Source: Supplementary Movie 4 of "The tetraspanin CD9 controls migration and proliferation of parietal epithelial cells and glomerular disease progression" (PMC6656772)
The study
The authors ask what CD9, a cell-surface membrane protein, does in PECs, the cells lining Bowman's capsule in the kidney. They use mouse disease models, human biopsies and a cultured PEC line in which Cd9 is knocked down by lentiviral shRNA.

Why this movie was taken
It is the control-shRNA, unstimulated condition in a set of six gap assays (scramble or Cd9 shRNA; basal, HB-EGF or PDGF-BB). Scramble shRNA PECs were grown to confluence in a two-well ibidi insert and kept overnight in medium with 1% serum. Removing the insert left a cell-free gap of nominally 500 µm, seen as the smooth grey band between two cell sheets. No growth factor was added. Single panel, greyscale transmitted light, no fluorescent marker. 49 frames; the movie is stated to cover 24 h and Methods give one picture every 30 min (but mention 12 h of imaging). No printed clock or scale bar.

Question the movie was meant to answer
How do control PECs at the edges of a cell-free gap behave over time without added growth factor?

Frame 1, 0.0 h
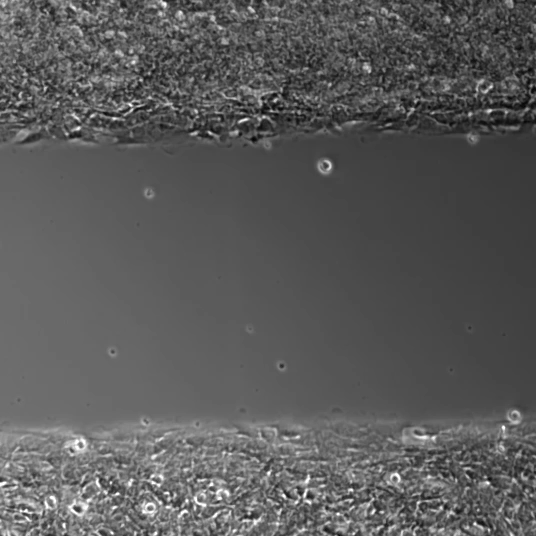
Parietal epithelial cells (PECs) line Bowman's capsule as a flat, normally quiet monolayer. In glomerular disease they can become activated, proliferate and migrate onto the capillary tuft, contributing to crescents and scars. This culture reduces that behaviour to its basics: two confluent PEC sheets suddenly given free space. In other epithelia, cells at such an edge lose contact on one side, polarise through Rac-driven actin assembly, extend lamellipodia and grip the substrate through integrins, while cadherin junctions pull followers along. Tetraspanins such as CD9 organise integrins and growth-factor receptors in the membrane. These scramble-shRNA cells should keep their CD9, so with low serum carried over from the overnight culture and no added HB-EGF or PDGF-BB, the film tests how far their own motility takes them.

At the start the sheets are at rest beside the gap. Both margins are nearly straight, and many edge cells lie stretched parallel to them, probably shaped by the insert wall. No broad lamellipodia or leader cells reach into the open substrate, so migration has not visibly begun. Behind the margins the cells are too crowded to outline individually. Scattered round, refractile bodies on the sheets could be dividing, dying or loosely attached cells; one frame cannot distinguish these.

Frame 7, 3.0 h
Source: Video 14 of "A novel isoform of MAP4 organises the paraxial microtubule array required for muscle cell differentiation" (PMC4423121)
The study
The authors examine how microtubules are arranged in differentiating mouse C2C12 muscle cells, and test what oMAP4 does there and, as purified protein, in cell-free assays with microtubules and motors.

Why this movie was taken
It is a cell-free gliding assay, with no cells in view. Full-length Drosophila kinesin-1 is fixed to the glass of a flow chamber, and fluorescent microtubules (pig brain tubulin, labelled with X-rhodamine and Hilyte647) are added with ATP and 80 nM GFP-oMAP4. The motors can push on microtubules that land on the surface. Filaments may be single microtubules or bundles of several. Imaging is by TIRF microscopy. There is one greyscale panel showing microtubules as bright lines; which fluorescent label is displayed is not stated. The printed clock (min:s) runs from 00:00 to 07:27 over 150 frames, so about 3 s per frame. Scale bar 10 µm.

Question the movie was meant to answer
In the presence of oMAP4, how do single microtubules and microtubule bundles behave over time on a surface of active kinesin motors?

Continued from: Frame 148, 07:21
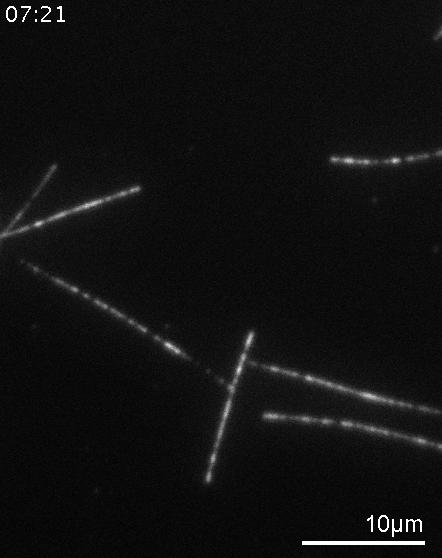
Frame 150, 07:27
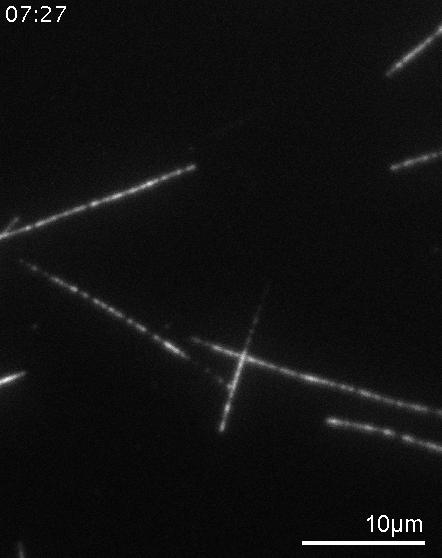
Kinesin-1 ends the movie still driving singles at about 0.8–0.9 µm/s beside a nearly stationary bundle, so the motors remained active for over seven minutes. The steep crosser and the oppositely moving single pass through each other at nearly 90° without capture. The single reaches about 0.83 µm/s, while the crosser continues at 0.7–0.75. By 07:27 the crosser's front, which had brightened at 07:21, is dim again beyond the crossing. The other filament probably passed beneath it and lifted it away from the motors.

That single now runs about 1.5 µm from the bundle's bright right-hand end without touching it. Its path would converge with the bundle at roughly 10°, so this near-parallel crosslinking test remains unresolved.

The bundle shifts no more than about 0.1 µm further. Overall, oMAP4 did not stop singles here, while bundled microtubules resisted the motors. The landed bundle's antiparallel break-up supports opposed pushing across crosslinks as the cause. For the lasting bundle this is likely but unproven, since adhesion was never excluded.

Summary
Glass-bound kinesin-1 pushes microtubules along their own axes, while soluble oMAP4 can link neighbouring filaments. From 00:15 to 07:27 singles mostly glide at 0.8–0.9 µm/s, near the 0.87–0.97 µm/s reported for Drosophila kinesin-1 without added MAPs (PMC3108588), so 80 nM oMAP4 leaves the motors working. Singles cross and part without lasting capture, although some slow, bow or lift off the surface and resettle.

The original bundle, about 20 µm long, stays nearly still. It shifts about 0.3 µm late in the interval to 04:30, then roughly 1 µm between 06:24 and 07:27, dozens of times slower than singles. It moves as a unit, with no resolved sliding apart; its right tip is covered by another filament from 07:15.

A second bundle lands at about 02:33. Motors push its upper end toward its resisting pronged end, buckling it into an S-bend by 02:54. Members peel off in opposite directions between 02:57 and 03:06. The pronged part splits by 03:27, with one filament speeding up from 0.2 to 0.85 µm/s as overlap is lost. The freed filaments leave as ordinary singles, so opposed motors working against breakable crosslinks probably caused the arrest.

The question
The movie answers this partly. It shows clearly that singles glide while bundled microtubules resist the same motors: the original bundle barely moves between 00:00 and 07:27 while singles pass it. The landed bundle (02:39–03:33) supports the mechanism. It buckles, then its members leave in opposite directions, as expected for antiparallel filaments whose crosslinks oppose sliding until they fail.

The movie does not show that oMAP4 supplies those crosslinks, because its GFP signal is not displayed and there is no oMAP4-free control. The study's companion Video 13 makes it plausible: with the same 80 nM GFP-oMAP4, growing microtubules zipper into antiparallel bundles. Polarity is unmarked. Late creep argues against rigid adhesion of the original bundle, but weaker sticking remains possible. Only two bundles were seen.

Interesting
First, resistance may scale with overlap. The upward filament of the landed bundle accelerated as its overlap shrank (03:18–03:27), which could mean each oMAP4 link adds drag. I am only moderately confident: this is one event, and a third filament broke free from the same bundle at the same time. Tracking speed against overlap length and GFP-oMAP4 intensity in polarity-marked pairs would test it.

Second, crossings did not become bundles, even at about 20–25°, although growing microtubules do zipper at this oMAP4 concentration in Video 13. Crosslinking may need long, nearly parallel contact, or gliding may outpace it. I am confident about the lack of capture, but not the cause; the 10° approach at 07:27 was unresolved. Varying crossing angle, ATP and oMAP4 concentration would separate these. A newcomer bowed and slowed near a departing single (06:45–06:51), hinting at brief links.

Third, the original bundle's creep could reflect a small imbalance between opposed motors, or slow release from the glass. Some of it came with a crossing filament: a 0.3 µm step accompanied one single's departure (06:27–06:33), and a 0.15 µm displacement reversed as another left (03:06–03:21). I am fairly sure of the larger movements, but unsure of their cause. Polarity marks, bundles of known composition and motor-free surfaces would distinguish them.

#### [Task directions]
Counting only lines that contain the word "Source", state how many appear in the entries, and add nothing.

#### [Finished task]
2